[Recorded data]
▼
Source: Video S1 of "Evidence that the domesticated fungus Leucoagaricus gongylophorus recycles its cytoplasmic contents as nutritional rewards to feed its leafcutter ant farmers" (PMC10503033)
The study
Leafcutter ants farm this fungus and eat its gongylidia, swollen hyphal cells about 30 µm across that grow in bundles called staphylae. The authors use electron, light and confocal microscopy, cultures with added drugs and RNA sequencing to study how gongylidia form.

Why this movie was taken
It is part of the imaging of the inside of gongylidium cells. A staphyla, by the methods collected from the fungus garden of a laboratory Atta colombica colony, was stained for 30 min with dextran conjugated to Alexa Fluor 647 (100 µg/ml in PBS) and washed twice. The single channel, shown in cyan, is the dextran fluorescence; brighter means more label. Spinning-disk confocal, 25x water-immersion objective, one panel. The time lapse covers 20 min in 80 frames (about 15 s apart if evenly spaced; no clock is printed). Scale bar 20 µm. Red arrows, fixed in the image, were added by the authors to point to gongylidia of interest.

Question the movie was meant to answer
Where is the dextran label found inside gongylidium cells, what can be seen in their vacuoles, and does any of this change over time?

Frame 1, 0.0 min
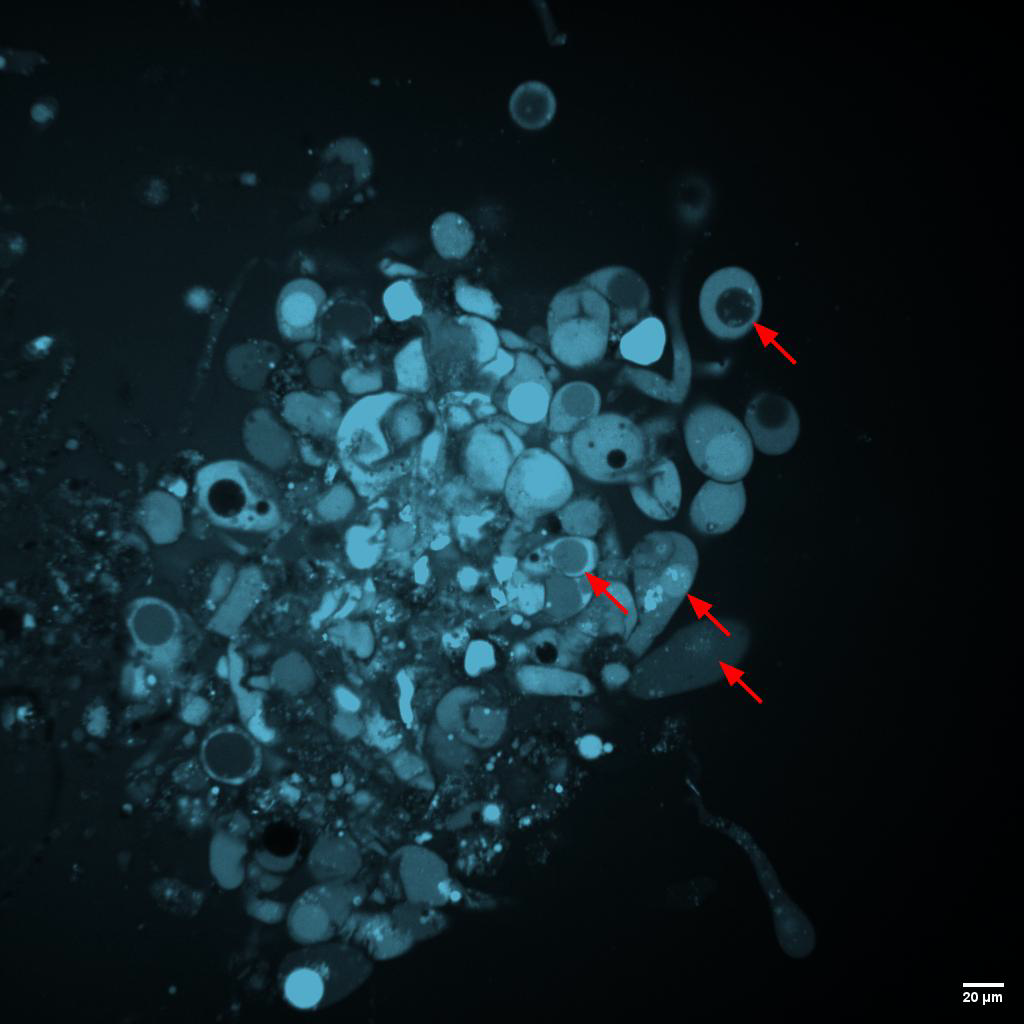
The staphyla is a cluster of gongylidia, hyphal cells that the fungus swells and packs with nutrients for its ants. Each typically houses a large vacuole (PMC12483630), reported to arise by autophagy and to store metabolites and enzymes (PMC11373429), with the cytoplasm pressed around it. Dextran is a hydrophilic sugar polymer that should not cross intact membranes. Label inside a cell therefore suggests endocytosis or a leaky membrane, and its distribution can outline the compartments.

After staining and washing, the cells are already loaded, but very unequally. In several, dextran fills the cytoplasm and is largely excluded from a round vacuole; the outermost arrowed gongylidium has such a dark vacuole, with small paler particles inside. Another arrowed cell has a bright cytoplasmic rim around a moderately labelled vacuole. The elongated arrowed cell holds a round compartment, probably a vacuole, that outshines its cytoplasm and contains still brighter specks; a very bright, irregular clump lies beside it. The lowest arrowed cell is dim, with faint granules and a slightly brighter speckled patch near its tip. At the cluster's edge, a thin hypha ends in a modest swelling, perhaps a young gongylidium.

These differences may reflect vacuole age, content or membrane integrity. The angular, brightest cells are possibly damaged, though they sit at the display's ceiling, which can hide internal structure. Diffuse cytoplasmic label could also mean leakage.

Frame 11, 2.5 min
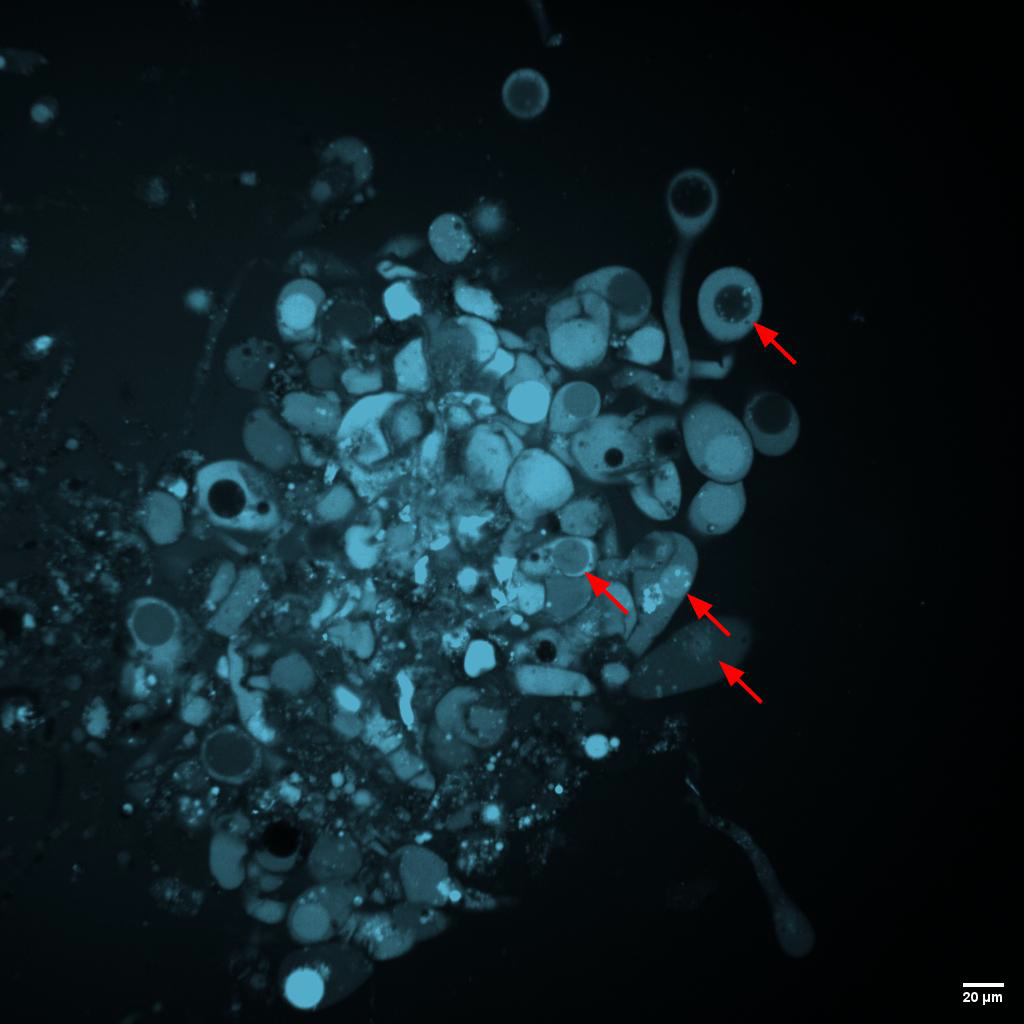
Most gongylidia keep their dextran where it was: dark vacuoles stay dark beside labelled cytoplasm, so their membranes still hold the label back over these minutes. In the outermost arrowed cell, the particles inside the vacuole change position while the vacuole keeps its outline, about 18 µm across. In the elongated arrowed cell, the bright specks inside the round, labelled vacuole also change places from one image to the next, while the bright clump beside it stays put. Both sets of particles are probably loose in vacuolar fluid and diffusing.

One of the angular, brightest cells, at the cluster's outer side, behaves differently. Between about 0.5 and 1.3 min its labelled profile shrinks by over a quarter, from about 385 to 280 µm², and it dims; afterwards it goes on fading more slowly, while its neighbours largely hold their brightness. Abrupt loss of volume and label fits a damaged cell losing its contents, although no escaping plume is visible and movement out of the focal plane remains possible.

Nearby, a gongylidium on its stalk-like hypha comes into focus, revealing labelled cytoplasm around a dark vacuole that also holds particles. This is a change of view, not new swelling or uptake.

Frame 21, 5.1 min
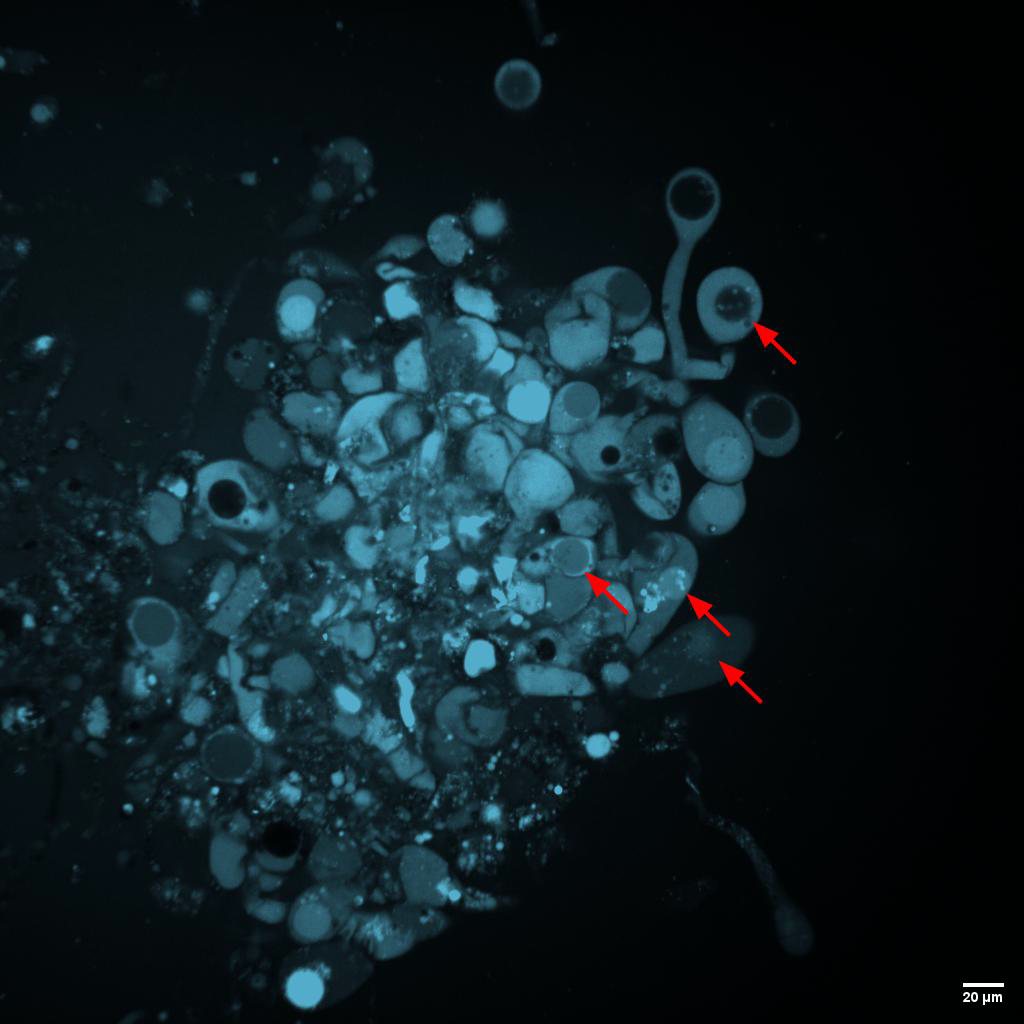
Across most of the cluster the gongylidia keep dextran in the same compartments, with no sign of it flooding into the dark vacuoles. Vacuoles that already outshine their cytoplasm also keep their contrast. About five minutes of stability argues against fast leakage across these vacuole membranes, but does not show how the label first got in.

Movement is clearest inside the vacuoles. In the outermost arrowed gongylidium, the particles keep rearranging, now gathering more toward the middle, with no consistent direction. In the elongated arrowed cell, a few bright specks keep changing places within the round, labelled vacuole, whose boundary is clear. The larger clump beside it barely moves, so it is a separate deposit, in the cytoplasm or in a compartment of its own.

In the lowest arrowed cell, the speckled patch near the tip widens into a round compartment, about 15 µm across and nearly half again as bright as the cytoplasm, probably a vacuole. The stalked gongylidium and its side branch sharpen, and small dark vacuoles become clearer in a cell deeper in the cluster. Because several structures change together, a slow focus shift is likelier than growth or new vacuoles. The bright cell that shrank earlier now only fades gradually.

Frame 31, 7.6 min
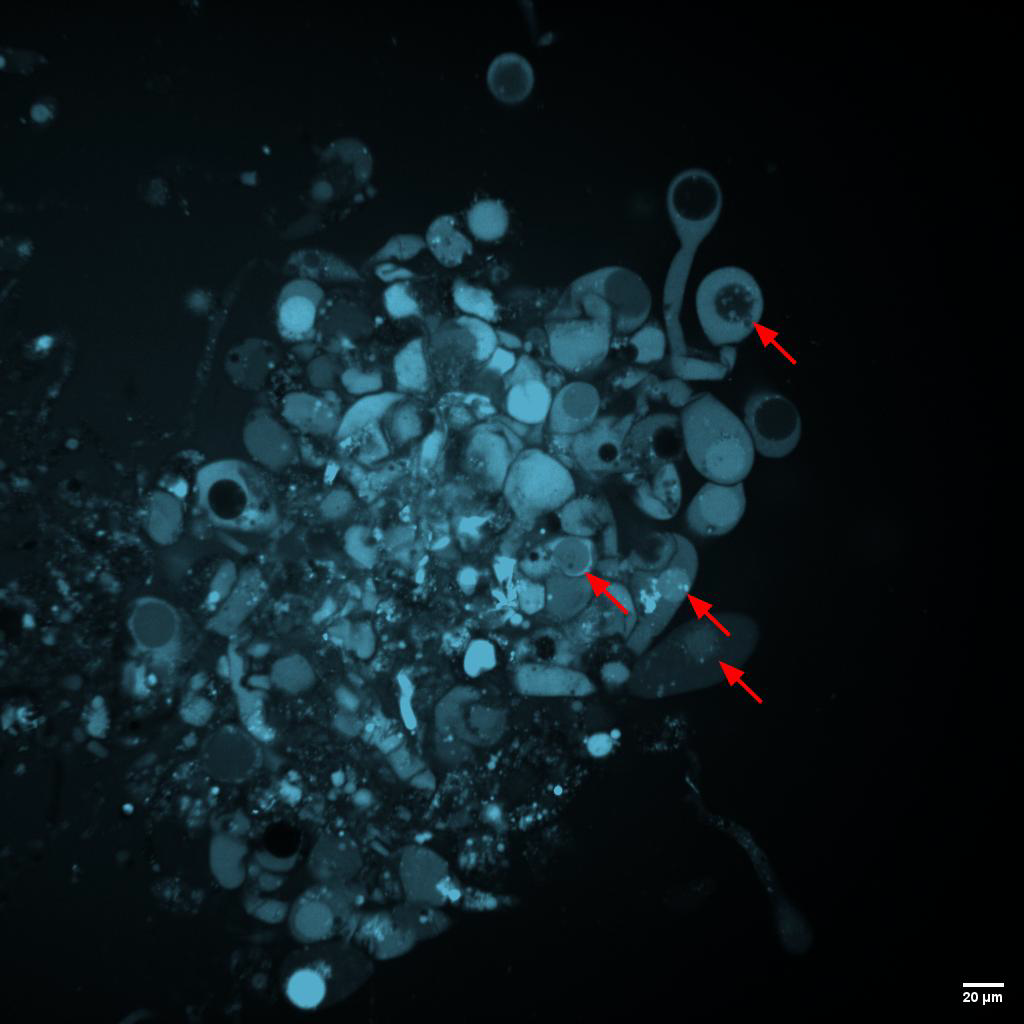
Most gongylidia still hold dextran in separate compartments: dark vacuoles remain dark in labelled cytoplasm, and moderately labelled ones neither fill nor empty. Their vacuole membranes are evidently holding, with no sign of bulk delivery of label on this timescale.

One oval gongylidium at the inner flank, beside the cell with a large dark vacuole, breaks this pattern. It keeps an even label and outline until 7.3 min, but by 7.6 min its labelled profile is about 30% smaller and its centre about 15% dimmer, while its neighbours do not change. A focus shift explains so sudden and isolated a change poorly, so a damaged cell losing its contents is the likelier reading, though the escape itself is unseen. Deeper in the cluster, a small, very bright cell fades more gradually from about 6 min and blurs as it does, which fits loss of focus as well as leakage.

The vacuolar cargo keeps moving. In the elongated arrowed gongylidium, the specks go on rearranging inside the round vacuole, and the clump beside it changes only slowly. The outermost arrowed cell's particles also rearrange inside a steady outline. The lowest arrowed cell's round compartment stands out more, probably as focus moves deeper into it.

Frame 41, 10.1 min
▲
WHAT NEEDS TO BE DONE — Exact copy, no pictures: reproduce every record above.

RESPONSE BELOW —
Source: Video S1 of "Evidence that the domesticated fungus Leucoagaricus gongylophorus recycles its cytoplasmic contents as nutritional rewards to feed its leafcutter ant farmers" (PMC10503033)
The study
Leafcutter ants farm this fungus and eat its gongylidia, swollen hyphal cells about 30 µm across that grow in bundles called staphylae. The authors use electron, light and confocal microscopy, cultures with added drugs and RNA sequencing to study how gongylidia form.

Why this movie was taken
It is part of the imaging of the inside of gongylidium cells. A staphyla, by the methods collected from the fungus garden of a laboratory Atta colombica colony, was stained for 30 min with dextran conjugated to Alexa Fluor 647 (100 µg/ml in PBS) and washed twice. The single channel, shown in cyan, is the dextran fluorescence; brighter means more label. Spinning-disk confocal, 25x water-immersion objective, one panel. The time lapse covers 20 min in 80 frames (about 15 s apart if evenly spaced; no clock is printed). Scale bar 20 µm. Red arrows, fixed in the image, were added by the authors to point to gongylidia of interest.

Question the movie was meant to answer
Where is the dextran label found inside gongylidium cells, what can be seen in their vacuoles, and does any of this change over time?

Frame 1, 0.0 min
The staphyla is a cluster of gongylidia, hyphal cells that the fungus swells and packs with nutrients for its ants. Each typically houses a large vacuole (PMC12483630), reported to arise by autophagy and to store metabolites and enzymes (PMC11373429), with the cytoplasm pressed around it. Dextran is a hydrophilic sugar polymer that should not cross intact membranes. Label inside a cell therefore suggests endocytosis or a leaky membrane, and its distribution can outline the compartments.

After staining and washing, the cells are already loaded, but very unequally. In several, dextran fills the cytoplasm and is largely excluded from a round vacuole; the outermost arrowed gongylidium has such a dark vacuole, with small paler particles inside. Another arrowed cell has a bright cytoplasmic rim around a moderately labelled vacuole. The elongated arrowed cell holds a round compartment, probably a vacuole, that outshines its cytoplasm and contains still brighter specks; a very bright, irregular clump lies beside it. The lowest arrowed cell is dim, with faint granules and a slightly brighter speckled patch near its tip. At the cluster's edge, a thin hypha ends in a modest swelling, perhaps a young gongylidium.

These differences may reflect vacuole age, content or membrane integrity. The angular, brightest cells are possibly damaged, though they sit at the display's ceiling, which can hide internal structure. Diffuse cytoplasmic label could also mean leakage.

Frame 11, 2.5 min
Most gongylidia keep their dextran where it was: dark vacuoles stay dark beside labelled cytoplasm, so their membranes still hold the label back over these minutes. In the outermost arrowed cell, the particles inside the vacuole change position while the vacuole keeps its outline, about 18 µm across. In the elongated arrowed cell, the bright specks inside the round, labelled vacuole also change places from one image to the next, while the bright clump beside it stays put. Both sets of particles are probably loose in vacuolar fluid and diffusing.

One of the angular, brightest cells, at the cluster's outer side, behaves differently. Between about 0.5 and 1.3 min its labelled profile shrinks by over a quarter, from about 385 to 280 µm², and it dims; afterwards it goes on fading more slowly, while its neighbours largely hold their brightness. Abrupt loss of volume and label fits a damaged cell losing its contents, although no escaping plume is visible and movement out of the focal plane remains possible.

Nearby, a gongylidium on its stalk-like hypha comes into focus, revealing labelled cytoplasm around a dark vacuole that also holds particles. This is a change of view, not new swelling or uptake.

Frame 21, 5.1 min
Across most of the cluster the gongylidia keep dextran in the same compartments, with no sign of it flooding into the dark vacuoles. Vacuoles that already outshine their cytoplasm also keep their contrast. About five minutes of stability argues against fast leakage across these vacuole membranes, but does not show how the label first got in.

Movement is clearest inside the vacuoles. In the outermost arrowed gongylidium, the particles keep rearranging, now gathering more toward the middle, with no consistent direction. In the elongated arrowed cell, a few bright specks keep changing places within the round, labelled vacuole, whose boundary is clear. The larger clump beside it barely moves, so it is a separate deposit, in the cytoplasm or in a compartment of its own.

In the lowest arrowed cell, the speckled patch near the tip widens into a round compartment, about 15 µm across and nearly half again as bright as the cytoplasm, probably a vacuole. The stalked gongylidium and its side branch sharpen, and small dark vacuoles become clearer in a cell deeper in the cluster. Because several structures change together, a slow focus shift is likelier than growth or new vacuoles. The bright cell that shrank earlier now only fades gradually.

Frame 31, 7.6 min
Most gongylidia still hold dextran in separate compartments: dark vacuoles remain dark in labelled cytoplasm, and moderately labelled ones neither fill nor empty. Their vacuole membranes are evidently holding, with no sign of bulk delivery of label on this timescale.

One oval gongylidium at the inner flank, beside the cell with a large dark vacuole, breaks this pattern. It keeps an even label and outline until 7.3 min, but by 7.6 min its labelled profile is about 30% smaller and its centre about 15% dimmer, while its neighbours do not change. A focus shift explains so sudden and isolated a change poorly, so a damaged cell losing its contents is the likelier reading, though the escape itself is unseen. Deeper in the cluster, a small, very bright cell fades more gradually from about 6 min and blurs as it does, which fits loss of focus as well as leakage.

The vacuolar cargo keeps moving. In the elongated arrowed gongylidium, the specks go on rearranging inside the round vacuole, and the clump beside it changes only slowly. The outermost arrowed cell's particles also rearrange inside a steady outline. The lowest arrowed cell's round compartment stands out more, probably as focus moves deeper into it.

Frame 41, 10.1 min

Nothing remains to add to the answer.